- _What the exercise asks_
What lines of the material hold the string "organelle"? Pull each of them out.
═════ Information given ═════
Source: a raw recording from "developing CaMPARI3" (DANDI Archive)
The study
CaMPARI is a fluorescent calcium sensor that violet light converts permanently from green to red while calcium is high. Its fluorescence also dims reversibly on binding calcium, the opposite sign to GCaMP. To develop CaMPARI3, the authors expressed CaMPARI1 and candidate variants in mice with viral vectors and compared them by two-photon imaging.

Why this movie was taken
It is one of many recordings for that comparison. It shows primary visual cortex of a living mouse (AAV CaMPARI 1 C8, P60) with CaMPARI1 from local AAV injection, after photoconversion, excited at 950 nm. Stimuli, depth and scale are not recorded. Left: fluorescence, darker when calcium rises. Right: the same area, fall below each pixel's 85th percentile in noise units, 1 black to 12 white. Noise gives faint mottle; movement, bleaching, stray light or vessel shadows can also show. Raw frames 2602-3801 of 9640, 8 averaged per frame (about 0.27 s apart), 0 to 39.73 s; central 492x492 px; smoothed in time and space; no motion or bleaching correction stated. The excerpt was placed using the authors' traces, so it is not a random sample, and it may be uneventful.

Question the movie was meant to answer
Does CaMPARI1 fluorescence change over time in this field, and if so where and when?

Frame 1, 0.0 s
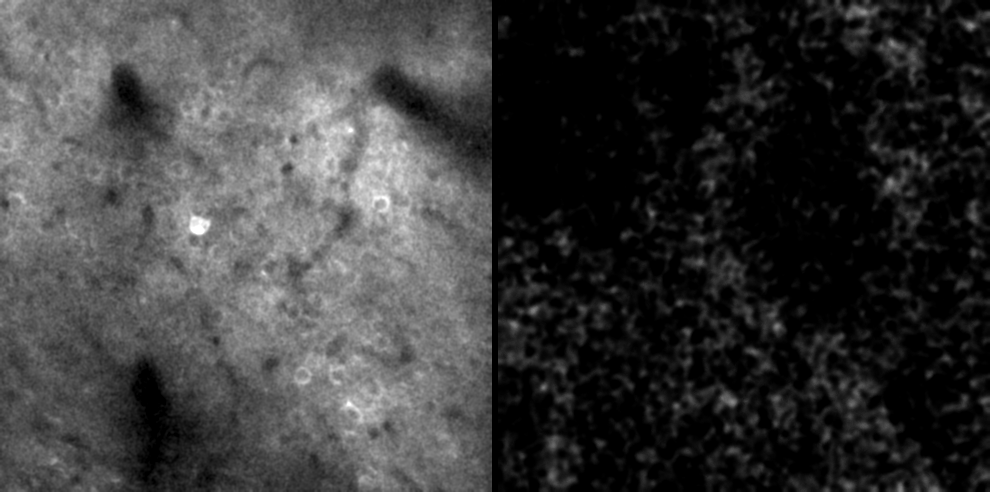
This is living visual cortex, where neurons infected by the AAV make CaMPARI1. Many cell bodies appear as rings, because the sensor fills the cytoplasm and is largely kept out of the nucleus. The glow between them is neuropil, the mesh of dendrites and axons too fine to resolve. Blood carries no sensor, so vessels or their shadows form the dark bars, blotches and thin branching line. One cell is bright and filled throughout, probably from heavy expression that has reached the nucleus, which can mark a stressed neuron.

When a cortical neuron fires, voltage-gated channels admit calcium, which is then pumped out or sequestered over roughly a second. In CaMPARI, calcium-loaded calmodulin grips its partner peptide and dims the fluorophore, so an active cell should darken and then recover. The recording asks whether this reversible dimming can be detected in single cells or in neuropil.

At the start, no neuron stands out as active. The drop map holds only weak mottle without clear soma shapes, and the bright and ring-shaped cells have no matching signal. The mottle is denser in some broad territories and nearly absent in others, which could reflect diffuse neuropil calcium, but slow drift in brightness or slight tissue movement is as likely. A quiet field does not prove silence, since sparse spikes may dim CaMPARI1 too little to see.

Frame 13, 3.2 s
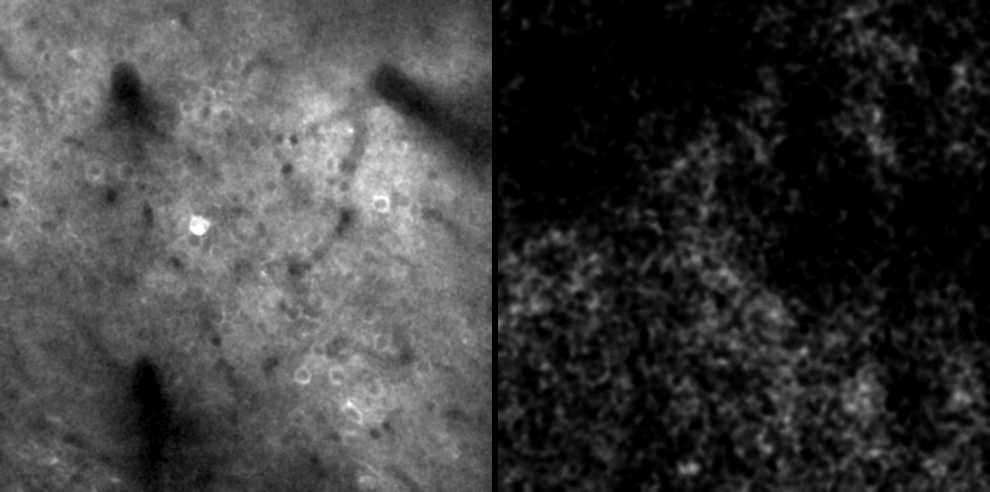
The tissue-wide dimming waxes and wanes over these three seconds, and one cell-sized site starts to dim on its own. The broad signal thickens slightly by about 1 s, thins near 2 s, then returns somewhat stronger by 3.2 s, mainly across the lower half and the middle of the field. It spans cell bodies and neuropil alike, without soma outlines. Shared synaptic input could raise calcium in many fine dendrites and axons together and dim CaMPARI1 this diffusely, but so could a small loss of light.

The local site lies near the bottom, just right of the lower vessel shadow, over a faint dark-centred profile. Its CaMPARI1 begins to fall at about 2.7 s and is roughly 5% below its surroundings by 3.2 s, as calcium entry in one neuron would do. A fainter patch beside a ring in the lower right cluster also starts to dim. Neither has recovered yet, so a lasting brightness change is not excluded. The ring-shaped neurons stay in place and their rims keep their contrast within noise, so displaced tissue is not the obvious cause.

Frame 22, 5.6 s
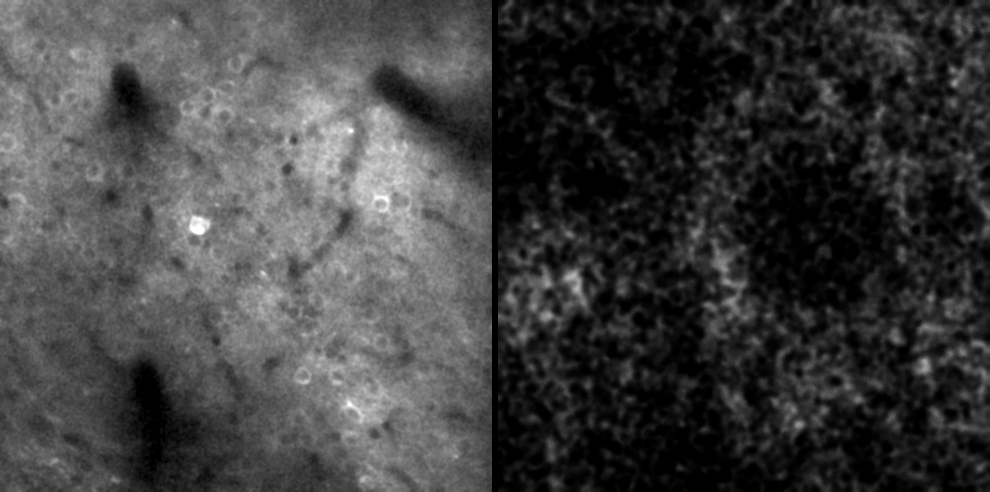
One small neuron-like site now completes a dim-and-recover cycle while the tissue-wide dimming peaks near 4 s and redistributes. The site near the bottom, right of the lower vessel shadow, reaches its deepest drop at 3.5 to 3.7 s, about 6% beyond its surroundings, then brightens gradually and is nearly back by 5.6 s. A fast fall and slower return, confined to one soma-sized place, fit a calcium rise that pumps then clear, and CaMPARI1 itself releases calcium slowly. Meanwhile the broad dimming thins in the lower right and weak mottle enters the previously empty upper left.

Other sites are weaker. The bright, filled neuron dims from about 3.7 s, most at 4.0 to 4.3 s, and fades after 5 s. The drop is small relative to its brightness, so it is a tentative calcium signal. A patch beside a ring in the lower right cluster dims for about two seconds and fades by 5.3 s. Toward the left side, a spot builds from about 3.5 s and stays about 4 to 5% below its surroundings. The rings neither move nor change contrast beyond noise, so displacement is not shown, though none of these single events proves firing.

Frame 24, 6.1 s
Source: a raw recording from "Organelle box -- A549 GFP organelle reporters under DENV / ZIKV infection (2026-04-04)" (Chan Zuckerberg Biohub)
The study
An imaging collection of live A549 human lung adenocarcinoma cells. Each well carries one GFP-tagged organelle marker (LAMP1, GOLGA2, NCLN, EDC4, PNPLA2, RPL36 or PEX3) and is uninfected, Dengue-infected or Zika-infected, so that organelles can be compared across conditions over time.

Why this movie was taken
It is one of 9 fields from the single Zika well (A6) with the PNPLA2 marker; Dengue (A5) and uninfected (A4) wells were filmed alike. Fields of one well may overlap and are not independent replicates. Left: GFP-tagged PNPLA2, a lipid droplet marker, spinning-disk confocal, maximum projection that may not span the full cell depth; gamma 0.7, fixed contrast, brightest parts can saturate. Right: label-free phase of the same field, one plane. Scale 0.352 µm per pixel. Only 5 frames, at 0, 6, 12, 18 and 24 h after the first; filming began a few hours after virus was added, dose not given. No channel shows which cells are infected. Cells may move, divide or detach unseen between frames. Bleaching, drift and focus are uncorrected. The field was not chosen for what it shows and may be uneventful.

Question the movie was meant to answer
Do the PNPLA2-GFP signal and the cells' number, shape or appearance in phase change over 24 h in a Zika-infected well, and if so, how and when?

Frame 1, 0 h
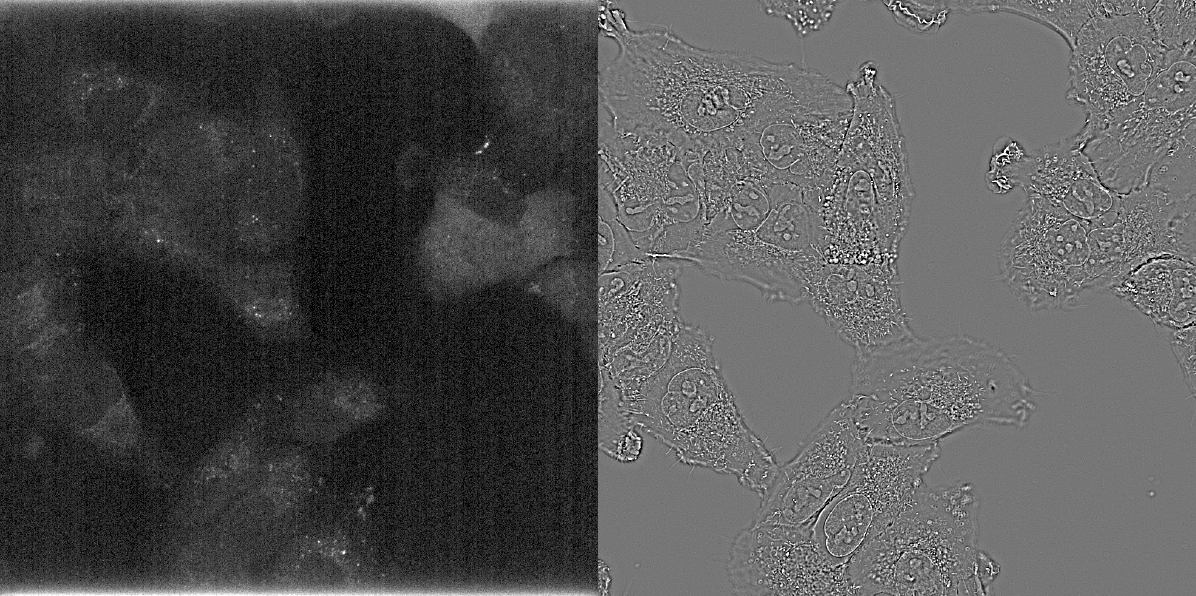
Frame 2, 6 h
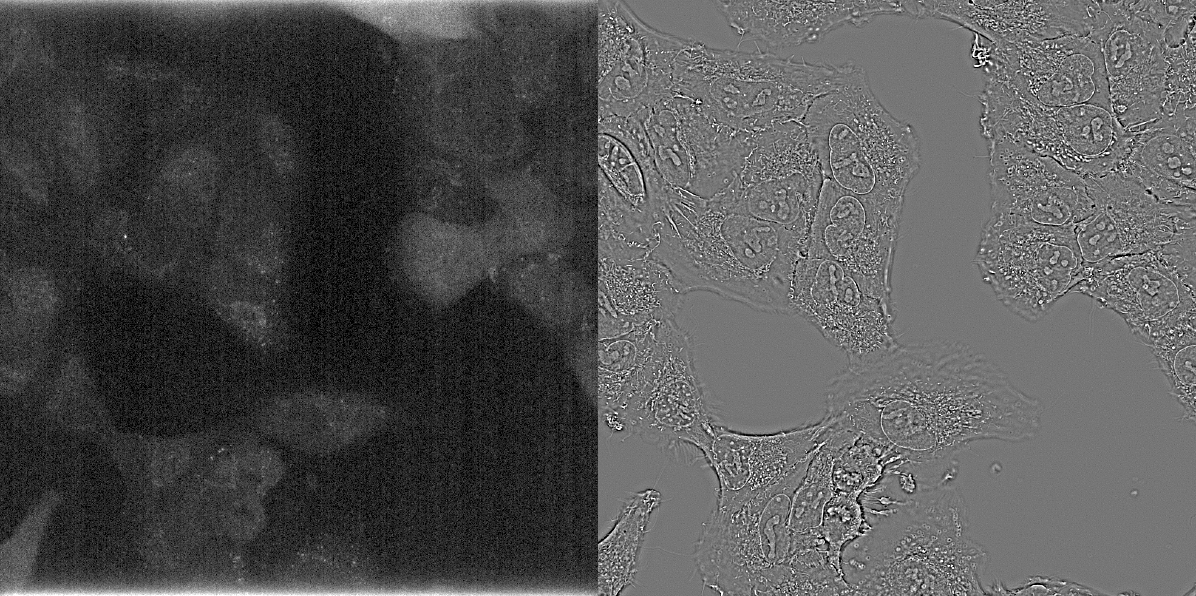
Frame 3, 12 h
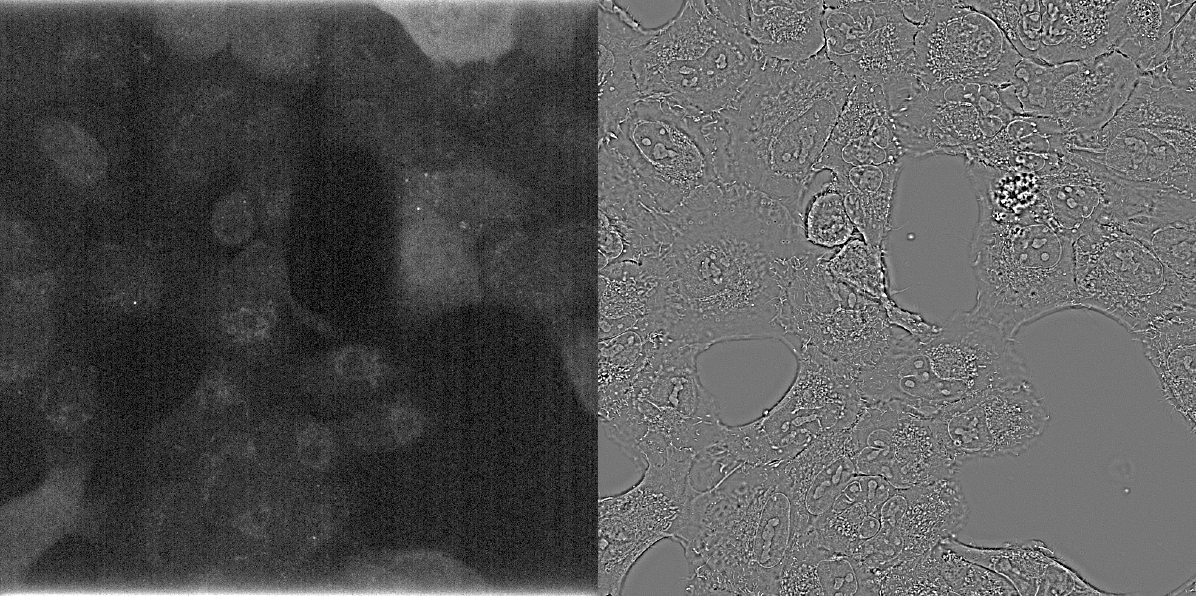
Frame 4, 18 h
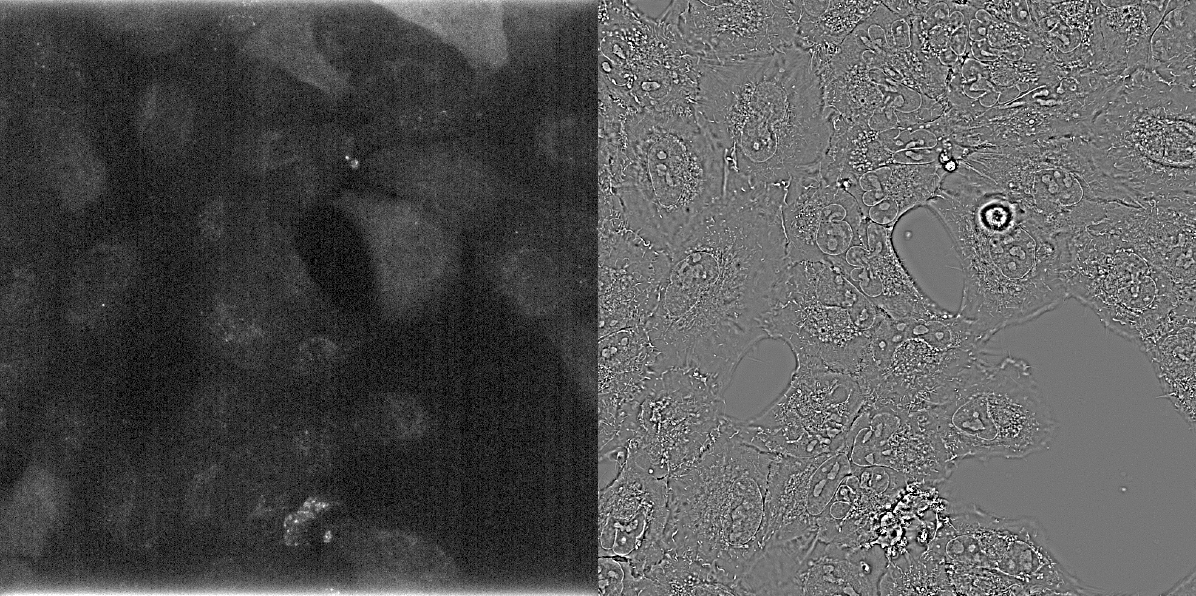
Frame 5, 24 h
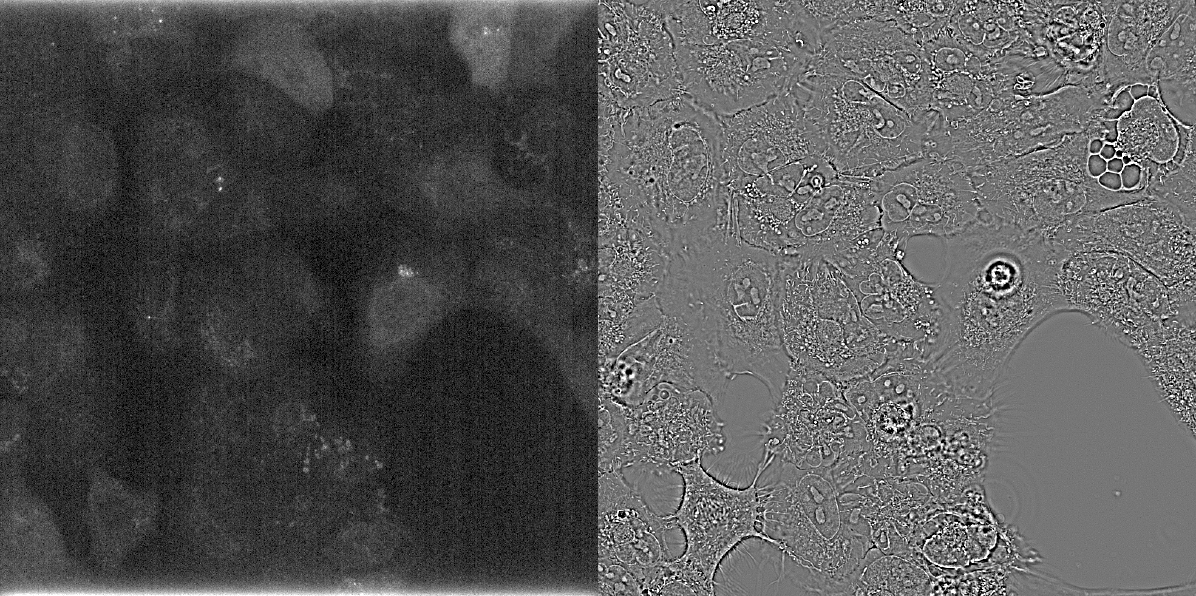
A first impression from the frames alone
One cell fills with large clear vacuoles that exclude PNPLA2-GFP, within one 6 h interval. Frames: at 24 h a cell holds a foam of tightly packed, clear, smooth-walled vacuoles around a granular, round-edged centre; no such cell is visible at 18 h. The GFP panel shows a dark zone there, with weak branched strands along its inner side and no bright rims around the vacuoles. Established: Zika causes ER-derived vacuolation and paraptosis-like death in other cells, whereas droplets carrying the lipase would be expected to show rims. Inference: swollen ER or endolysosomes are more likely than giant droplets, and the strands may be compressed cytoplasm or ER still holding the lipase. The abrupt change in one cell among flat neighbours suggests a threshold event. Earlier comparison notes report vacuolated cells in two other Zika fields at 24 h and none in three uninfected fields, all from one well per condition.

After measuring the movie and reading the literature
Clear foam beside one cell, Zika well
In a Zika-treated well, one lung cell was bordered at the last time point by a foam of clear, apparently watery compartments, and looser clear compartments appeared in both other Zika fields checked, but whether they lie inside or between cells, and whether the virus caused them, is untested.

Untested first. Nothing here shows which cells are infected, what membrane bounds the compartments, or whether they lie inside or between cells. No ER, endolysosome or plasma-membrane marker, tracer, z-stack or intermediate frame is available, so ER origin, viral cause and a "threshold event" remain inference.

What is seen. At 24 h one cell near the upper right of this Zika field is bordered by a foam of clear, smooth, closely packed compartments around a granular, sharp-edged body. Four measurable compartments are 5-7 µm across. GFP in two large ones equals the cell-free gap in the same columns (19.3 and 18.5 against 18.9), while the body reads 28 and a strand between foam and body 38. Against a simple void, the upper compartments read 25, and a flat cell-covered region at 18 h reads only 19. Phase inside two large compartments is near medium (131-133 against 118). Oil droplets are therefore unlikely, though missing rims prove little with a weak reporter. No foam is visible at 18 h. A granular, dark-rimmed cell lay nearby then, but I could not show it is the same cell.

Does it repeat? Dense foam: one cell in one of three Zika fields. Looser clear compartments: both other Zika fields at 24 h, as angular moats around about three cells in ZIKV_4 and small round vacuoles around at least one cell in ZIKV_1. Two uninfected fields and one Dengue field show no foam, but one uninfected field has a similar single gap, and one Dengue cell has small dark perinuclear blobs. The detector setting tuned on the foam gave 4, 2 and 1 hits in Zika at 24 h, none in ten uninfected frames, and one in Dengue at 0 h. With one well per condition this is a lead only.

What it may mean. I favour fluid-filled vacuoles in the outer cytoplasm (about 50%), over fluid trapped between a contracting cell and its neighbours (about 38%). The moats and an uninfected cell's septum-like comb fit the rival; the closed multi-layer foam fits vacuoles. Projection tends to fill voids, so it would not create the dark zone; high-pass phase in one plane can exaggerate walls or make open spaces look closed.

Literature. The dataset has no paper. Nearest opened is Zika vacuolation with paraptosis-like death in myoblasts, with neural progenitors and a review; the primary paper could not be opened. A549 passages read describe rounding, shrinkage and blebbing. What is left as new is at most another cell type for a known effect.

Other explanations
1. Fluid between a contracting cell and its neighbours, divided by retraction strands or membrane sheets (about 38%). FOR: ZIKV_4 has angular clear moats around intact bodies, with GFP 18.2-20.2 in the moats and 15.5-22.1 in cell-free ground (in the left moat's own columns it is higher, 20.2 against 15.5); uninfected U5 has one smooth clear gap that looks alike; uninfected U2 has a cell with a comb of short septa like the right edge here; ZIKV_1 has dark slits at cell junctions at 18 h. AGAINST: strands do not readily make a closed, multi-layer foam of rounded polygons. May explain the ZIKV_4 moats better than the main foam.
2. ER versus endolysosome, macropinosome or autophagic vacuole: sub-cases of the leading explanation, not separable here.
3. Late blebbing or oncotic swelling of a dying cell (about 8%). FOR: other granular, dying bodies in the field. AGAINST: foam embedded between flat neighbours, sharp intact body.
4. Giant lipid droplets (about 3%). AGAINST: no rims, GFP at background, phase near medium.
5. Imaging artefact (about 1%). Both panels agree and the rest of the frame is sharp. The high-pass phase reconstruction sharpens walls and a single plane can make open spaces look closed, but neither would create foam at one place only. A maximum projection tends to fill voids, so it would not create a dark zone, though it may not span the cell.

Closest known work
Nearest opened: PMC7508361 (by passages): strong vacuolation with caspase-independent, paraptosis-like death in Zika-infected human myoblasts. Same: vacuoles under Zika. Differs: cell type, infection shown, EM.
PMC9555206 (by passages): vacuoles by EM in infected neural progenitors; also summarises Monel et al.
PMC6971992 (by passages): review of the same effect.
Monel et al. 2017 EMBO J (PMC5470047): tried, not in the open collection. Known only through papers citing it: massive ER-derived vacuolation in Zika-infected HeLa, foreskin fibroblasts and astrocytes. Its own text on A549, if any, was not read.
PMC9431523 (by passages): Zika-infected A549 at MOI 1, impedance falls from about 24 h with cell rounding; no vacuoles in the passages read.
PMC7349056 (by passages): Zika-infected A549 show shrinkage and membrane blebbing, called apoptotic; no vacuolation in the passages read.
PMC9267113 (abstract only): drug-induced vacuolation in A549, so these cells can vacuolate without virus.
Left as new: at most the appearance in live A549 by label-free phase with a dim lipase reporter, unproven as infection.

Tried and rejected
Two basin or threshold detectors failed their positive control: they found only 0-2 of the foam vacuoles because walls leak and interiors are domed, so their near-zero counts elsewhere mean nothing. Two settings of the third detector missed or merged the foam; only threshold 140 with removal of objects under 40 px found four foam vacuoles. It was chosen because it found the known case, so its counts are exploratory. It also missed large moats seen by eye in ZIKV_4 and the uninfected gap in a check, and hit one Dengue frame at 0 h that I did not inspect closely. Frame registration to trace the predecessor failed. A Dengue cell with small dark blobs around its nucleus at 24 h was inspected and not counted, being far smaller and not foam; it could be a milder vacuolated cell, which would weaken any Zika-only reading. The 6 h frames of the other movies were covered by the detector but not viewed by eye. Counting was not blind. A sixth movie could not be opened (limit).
═════
- _Exercise result_
Source: a raw recording from "Organelle box -- A549 GFP organelle reporters under DENV / ZIKV infection (2026-04-04)" (Chan Zuckerberg Biohub)
An imaging collection of live A549 human lung adenocarcinoma cells. Each well carries one GFP-tagged organelle marker (LAMP1, GOLGA2, NCLN, EDC4, PNPLA2, RPL36 or PEX3) and is uninfected, Dengue-infected or Zika-infected, so that organelles can be compared across conditions over time.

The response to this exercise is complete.